Так свой диалог «Пир» с участием Сократа Платон развертывает и на уровне философии, и на уровне балагана. Но если Сократ от маски балаганного шута не был свободным, то что уже говорить о рядовых, сливающихся с шутами софистах229. В конце концов, в текстах античных философов улавливается форма народной драмы230.
Видимо, в русской литературе тоже можно выявить синтез театра, философии, науки и литературы, что отмечалось. Например, С. Франк утверждает, что глубочайшие и наиболее значительные идеи в России высказываются не в систематических научных трудах, а в литературе. Хотя русским философам не противопоказано облекать философскую рефлексию в систематическую, понятийно-логическую, строго продуманную форму, как это делает западный философ, тем не менее, от отечественной ментальности русский мыслитель абстрагироваться не может. Последняя проявляется в том, что здесь имеет место особое отношение к логике как внешней стороне истины. С точки зрения русского мыслителя, ни содержание чувственного восприятия, ни содержание рационального мышления сущности бытия не выражает. Акцент на этих особенностях западным мыслителем выражает индивидуалистический смысл философской рефлексии. В «соборной» русской культуре такой смысл вообще отсутствует. Здесь чтобы приобщиться к истине, нет необходимости прежде что-то познать. Истина не в том, чтобы познать, а в том, чтобы быть. Постижение бытия осуществляется с помощью не познания и мышления, а слияния с этим бытием. Это превосходство факта бытия над логической операцией можно обозначить как онтологическая черта русской ментальности231.
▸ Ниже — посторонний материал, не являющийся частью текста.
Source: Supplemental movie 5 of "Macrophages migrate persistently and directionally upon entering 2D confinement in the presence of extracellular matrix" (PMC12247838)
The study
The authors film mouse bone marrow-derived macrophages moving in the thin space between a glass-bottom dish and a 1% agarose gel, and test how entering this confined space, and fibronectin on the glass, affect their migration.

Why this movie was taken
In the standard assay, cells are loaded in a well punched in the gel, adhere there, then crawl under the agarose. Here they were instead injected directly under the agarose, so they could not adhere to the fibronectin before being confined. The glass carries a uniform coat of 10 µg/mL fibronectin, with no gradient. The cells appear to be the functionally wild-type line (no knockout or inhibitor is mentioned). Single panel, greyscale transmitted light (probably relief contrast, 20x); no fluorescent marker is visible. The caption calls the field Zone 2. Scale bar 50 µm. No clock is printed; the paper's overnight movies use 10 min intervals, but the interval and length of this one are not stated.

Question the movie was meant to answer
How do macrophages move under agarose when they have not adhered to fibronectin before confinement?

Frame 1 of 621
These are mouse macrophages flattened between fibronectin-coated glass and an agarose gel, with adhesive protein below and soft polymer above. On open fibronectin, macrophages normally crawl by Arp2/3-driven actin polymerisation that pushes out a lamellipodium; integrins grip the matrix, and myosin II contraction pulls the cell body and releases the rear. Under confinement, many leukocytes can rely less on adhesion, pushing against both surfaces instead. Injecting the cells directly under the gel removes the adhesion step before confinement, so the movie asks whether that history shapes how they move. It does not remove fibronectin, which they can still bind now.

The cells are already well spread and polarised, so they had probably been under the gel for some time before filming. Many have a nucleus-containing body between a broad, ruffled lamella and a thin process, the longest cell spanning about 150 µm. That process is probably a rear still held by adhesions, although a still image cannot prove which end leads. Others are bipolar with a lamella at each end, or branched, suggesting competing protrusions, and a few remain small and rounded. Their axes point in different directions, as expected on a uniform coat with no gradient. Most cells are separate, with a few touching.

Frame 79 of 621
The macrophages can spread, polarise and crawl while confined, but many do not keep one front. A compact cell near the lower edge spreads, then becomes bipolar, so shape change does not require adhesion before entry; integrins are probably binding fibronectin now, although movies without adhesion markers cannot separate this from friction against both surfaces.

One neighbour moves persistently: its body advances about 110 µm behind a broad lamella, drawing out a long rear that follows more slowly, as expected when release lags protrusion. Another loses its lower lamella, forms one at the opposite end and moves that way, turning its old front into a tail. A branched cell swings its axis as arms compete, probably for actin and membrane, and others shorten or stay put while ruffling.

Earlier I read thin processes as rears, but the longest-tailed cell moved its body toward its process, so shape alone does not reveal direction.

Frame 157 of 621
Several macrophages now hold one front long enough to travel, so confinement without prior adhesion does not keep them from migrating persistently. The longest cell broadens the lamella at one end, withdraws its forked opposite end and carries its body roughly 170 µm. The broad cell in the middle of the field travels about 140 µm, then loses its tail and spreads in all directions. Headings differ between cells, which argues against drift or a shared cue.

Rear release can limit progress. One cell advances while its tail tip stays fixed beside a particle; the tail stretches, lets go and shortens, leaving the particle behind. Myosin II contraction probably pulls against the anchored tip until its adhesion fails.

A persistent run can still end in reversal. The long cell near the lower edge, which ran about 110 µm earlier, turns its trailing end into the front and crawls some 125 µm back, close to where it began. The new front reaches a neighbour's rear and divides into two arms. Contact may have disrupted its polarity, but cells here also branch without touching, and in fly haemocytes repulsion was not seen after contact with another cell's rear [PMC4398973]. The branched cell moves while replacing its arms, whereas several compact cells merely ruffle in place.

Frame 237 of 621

Подобное отношение к философии и вообще познанию проистекает из особых отношений между познающим сознанием и первичным переживанием. Последнее связано с глубинными пластами бытия, исключающими индивидуальное чувство. Онтологическое постижение мира исключает не только индивидуальный разум, но индивида вообще. Вот почему в русской культуре индивидуальный разум не столько диктует миру свои законы, сколько соотносится с внеиндивидуальными процессами бытия. Поэтому с точки зрения ментальности этого рода построение логических систем познания является менее ценным, чем постижение бытия с помощью сопричастности воспроизводимых искусством онтологических закономерностей бытия, постижения жизни в художественных образах. Таким образом, между философией и искусством здесь возникает органический синтез, который П. Сорокин считал моделью возникающей в XX в. «интегральной» культуры.